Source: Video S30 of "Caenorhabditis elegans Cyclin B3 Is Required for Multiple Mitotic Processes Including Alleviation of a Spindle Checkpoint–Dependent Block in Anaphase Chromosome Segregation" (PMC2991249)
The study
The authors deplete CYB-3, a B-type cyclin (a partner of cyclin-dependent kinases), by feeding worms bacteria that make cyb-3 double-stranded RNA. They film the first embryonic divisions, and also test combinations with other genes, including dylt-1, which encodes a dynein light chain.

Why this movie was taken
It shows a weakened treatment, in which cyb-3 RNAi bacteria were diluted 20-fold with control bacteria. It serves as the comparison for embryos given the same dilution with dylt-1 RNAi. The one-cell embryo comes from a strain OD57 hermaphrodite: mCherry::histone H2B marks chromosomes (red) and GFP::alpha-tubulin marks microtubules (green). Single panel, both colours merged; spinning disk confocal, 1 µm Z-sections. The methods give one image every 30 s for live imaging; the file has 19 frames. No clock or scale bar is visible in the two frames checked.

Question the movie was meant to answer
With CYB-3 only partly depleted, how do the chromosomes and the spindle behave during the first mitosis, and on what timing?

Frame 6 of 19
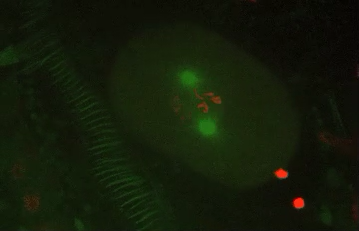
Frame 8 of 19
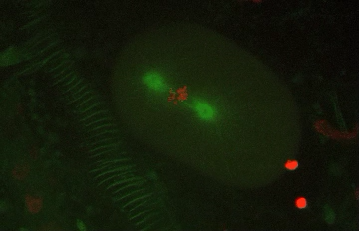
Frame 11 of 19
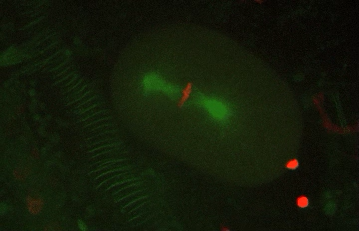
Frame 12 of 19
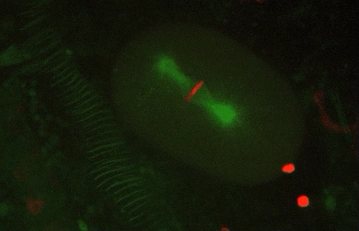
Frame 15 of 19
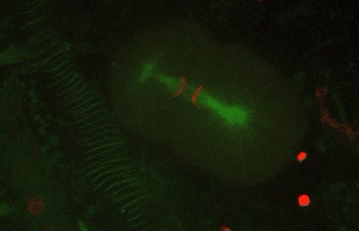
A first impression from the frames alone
The spindle lengthens through metaphase with little visible step at sister separation. Frames: by eye, pole spacing grows in nearly every interval from frame 7 to frame 15, slows modestly around frames 9-12, and speeds up again by frame 13, while H2B still forms one mass. The increments before and after the split are similar. Established knowledge: in this zygote cortical pulling rises around anaphase and elongation usually accelerates as sisters part. Inference: the cortical-force programme may have started on a near-normal cytoplasmic schedule while chromatid separation lagged, so joined sisters sat on a spindle under anaphase-like pulling. This is separate from the late centrosome break-up and is a second sign of uncoupling.

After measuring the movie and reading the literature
Spindle lengthens early, before joined chromosomes separate
In the one worm embryo filmed with weakly depleted cyclin B3, the spindle poles move apart from about a minute after the nucleus opens and are far apart before the sister chromosomes part; the paper already graphs such early pole separation for this treatment, and whether the usual jump at separation is really blunted here cannot be settled from one movie.

What could not be tested comes first. There is one movie of this treatment, in 2D, every 30 s. No depth data, replicate or force-depleted embryo was available, so the cause is open.

In the worm zygote, cortical pulling moves the spindle poles apart while joined sister chromosomes resist (PMC6303103). The first reader saw the spindle lengthen steadily with little change of pace when sisters part.

The early lengthening is real in this embryo (1 of 1). Spacing rose from 49 px at frame 7 to 78 px at frame 13 with chromosomes in one plate, then to 88 px at the split in frame 14 and 105 px at frame 17. All eight steps from 7 to 15 were positive. Just before the split, all three comparison movies were shorter: 50, 55 and 59 px. Both stronger cyb-3 movies also had long spindles with joined sisters.

Other parts fail or stay open. Poles did not speed up by frame 13: that step was the smallest, and the largest came with the split. Mean step went from 3.6 to 6.8 px. With an assumed 4 px error the change is 3.4 +/- 2.5, below the control (9.3) and dylt-1 co-depletion (8.1), but overlapping dylt-1 alone (5.2), whose before-after ratio is the same. The anterior pole blurs just then. A blunted step is therefore not shown.

Nor is a normal schedule. At 60-120 s after nuclear opening this spindle is 57-67 px against 41-59 px in the comparison movies, so lengthening starts early. After 180 s it does approach the published control curve. S8 stays flat for about four minutes, against a clock, but later lengthens again with sisters joined, and S6 creeps, which favours it. Tilt would need 35 degrees to explain frames 9-13 while both poles look sharp at frames 7-9; unlikely, not excluded.

The paper has most of this. Fig 6D plots pole distance for seven diluted embryos: long already at opening, about 18 um by 90 s, flat through anaphase, rescued by dylt-1; the text calls it premature separation. This embryo, probably the one in Fig 6A, disagrees with that average in two ways. It is near control length at opening, which counts against the paper's pre-opening account for this embryo, and it keeps lengthening instead of levelling off. Both depend on my inferred scale. One embryo away from a mean of seven is most simply variation. The observation is partly confirmed, largely published and of modest interest.

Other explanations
(1) Cortical-force programme on a normal NEB clock, uncoupled from the split (the reader's idea). For: from 180 s after NEB spacing (about 17.7 to 22.7 um at my scale) lies near the published control mean; near-control length at NEB; S8 shows a second rise, 75 to 95 px in f39-f46, with sisters joined, and S6 creeps from 62 to about 88 px, so poles can lengthen without a split. Against: at 60-120 s main is 57-67 px against 41-59 px in 3 of 3 comparison movies, so onset is early; S8 holds 75-78 px for about 4 min (f31-f39) when such a programme should have fired. Deciding test (force-depleted embryos, 3D, both alignments) not available. About 0.15.
(2) Tilt entering the plane. For: 2D movie, spindle rotates at f5-f8. Against: f9-f13 alone would need 35 degrees, f7-f13 51 degrees; both poles bright and sharp at f7-f9. Not excluded without Z data. About 0.1 as main cause.
(3) Blurred anterior pole hides a normal step. Concerns only the 'little step' half; overlap with S32 makes it about 0.5 for that half.
(4) Twisted kinetochores weakening resistance (Fig 6C, 5/5 dilute plates, fixed embryos). A mechanism within the best explanation; untested here.

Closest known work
Nearest, opened: PMC2991249 (source): same treatment and measurement, Fig 6D; differs in a plateau where this embryo climbs. That single-embryo mismatch is all that is left as new.
PMC6303103 (passages opened): cortical pulling opposed by bioriented chromosomes; slow control pole separation from 80 s after NEBD; HCP-1/2 or CLS-2 loss parts poles from about 40 s without premature anaphase. Same kind of effect; there sisters co-segregate.
PMC3722485 (passages opened): sep-1(RNAi) embryos attempt segregation without parting sisters and centrosomes move apart; different gene, no spindle-length curve in passages read.
PMC11376571 (passages opened): spindle elongation curves vary between embryos, three archetypes; no cyb-3 passage found.
PMC4171520 (passages opened), PMC3411242, PMC7660922: separase, CYB-3 dosage, cyclin B3 and APC/C; no matching measurement in passages read.
From memory only, not found: a cell-cycle timer for spindle positioning. A lead, not a test.

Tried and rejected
Automatic two-peak tracking of the main movie failed once poles broadened, replaced by seeded centroids at three radii. Embryo segmentation for scale failed. Tracking lapses dropped: S6 f40, f42, f43; S8 f20-f24 unused, f47 on. Rejected: acceleration by f13; equal increments. Not upheld: 'near-normal schedule', since onset is early. Weakened on re-check: 'blunted step', because S32 overlaps. Searches for the timer paper failed.
-=-=-
● **TO DO**: Print the material above word for word, first line through the line with "Frame 15 of 19", and leave every picture out.

● **YOUR SOLUTION**:
Source: Video S30 of "Caenorhabditis elegans Cyclin B3 Is Required for Multiple Mitotic Processes Including Alleviation of a Spindle Checkpoint–Dependent Block in Anaphase Chromosome Segregation" (PMC2991249)
The study
The authors deplete CYB-3, a B-type cyclin (a partner of cyclin-dependent kinases), by feeding worms bacteria that make cyb-3 double-stranded RNA. They film the first embryonic divisions, and also test combinations with other genes, including dylt-1, which encodes a dynein light chain.

Why this movie was taken
It shows a weakened treatment, in which cyb-3 RNAi bacteria were diluted 20-fold with control bacteria. It serves as the comparison for embryos given the same dilution with dylt-1 RNAi. The one-cell embryo comes from a strain OD57 hermaphrodite: mCherry::histone H2B marks chromosomes (red) and GFP::alpha-tubulin marks microtubules (green). Single panel, both colours merged; spinning disk confocal, 1 µm Z-sections. The methods give one image every 30 s for live imaging; the file has 19 frames. No clock or scale bar is visible in the two frames checked.

Question the movie was meant to answer
With CYB-3 only partly depleted, how do the chromosomes and the spindle behave during the first mitosis, and on what timing?

Frame 6 of 19
Frame 8 of 19
Frame 11 of 19
Frame 12 of 19
Frame 15 of 19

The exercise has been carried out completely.